Write out exactly the lines below that run from the one containing "It is an example" through the one containing "Frame 98, 48.5 s", both included, with no other lines.

BEGIN Study material

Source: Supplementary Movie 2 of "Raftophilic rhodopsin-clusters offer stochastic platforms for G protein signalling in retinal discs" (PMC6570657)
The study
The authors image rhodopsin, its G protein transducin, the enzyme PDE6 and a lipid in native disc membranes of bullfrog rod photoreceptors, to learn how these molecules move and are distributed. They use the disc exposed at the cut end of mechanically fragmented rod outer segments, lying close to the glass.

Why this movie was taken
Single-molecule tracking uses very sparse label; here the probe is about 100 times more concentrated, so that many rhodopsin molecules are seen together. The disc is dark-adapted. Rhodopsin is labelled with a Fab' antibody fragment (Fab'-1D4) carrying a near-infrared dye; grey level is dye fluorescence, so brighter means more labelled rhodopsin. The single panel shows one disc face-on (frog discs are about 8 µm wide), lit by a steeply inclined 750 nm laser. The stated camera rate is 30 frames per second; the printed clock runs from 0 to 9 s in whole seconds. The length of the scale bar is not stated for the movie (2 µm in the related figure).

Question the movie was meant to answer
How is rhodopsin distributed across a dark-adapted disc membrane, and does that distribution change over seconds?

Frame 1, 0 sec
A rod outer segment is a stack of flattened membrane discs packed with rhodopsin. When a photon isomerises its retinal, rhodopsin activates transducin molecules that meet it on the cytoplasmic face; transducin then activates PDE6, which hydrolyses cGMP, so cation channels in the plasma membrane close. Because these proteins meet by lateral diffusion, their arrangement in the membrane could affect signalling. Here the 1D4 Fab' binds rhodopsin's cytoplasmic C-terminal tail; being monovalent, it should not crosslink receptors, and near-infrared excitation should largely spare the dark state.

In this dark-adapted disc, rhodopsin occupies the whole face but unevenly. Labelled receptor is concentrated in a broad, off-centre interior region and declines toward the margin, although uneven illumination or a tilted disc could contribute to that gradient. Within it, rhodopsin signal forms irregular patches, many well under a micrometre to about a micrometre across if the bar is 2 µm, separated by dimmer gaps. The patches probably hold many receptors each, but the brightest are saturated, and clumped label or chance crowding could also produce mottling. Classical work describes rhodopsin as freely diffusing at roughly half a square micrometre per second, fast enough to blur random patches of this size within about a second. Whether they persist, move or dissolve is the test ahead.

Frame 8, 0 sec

END Study material
BEGIN Study material

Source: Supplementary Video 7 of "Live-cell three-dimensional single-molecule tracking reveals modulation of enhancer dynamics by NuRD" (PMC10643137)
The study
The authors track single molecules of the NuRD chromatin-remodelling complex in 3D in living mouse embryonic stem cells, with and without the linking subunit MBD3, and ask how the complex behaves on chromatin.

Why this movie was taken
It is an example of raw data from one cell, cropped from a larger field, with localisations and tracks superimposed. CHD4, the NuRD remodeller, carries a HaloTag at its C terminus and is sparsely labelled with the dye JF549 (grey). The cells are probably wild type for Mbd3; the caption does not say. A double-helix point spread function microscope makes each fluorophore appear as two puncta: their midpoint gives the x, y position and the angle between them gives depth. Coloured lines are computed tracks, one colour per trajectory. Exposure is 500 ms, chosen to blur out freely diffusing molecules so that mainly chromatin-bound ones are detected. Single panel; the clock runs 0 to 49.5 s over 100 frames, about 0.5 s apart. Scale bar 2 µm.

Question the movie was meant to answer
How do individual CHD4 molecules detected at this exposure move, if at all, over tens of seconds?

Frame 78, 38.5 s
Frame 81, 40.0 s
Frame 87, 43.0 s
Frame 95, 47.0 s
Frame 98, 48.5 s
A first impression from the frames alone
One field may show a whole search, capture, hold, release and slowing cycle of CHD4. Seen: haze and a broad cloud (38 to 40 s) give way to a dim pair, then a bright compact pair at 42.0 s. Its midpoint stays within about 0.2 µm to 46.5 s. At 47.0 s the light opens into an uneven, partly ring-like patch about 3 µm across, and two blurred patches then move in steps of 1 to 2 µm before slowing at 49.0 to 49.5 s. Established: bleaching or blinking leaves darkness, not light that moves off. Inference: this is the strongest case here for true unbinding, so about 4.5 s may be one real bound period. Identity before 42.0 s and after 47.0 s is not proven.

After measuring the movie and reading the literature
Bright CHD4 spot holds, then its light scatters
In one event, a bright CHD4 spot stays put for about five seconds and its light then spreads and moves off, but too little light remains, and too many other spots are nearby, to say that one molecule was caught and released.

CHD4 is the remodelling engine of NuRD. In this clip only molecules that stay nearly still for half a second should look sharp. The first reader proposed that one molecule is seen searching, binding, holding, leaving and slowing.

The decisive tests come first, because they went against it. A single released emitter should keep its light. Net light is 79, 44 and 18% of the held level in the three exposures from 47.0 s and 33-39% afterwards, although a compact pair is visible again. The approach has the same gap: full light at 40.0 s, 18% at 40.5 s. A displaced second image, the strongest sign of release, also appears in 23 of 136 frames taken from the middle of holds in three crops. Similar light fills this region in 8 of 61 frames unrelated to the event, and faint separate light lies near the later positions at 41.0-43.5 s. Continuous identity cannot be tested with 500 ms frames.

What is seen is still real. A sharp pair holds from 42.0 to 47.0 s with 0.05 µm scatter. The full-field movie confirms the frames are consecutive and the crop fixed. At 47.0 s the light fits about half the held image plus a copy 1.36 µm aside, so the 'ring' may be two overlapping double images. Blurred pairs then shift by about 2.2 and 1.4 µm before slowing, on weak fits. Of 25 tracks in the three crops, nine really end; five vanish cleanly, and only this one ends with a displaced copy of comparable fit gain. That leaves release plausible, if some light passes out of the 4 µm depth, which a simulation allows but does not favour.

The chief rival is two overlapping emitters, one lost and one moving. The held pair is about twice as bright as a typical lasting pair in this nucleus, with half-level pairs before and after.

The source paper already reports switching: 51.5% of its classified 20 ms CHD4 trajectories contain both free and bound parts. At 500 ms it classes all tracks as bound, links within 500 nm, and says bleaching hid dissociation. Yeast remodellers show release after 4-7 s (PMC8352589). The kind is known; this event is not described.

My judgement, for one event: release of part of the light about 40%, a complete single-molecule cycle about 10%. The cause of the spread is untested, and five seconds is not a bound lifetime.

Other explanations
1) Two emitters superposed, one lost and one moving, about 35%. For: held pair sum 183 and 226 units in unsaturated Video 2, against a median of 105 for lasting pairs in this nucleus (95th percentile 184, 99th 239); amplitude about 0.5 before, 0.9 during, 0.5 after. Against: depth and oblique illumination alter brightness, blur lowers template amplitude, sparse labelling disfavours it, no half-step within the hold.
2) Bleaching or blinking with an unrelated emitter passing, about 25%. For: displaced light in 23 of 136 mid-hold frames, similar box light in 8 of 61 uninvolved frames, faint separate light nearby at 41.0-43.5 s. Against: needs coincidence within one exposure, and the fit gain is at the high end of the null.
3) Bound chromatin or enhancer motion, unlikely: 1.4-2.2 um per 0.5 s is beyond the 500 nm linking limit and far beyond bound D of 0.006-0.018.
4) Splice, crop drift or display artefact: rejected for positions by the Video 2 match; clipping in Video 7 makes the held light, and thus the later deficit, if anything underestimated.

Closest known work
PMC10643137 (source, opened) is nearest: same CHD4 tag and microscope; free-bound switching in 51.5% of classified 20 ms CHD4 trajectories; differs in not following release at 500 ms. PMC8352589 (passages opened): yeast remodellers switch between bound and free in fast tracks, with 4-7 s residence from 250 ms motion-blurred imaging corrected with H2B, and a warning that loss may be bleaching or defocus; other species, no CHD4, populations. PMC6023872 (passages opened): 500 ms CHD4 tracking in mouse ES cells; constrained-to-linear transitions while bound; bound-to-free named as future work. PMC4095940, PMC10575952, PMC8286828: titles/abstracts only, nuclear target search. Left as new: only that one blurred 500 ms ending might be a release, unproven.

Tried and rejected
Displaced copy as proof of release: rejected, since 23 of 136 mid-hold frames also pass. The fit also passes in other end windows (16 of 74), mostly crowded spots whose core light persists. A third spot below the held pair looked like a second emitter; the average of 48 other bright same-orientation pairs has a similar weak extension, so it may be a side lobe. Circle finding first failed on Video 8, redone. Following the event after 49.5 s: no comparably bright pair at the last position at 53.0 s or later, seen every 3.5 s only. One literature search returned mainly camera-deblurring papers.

END Study material

» Reply:
It is an example of raw data from one cell, cropped from a larger field, with localisations and tracks superimposed. CHD4, the NuRD remodeller, carries a HaloTag at its C terminus and is sparsely labelled with the dye JF549 (grey). The cells are probably wild type for Mbd3; the caption does not say. A double-helix point spread function microscope makes each fluorophore appear as two puncta: their midpoint gives the x, y position and the angle between them gives depth. Coloured lines are computed tracks, one colour per trajectory. Exposure is 500 ms, chosen to blur out freely diffusing molecules so that mainly chromatin-bound ones are detected. Single panel; the clock runs 0 to 49.5 s over 100 frames, about 0.5 s apart. Scale bar 2 µm.

Question the movie was meant to answer
How do individual CHD4 molecules detected at this exposure move, if at all, over tens of seconds?

Frame 78, 38.5 s
Frame 81, 40.0 s
Frame 87, 43.0 s
Frame 95, 47.0 s
Frame 98, 48.5 s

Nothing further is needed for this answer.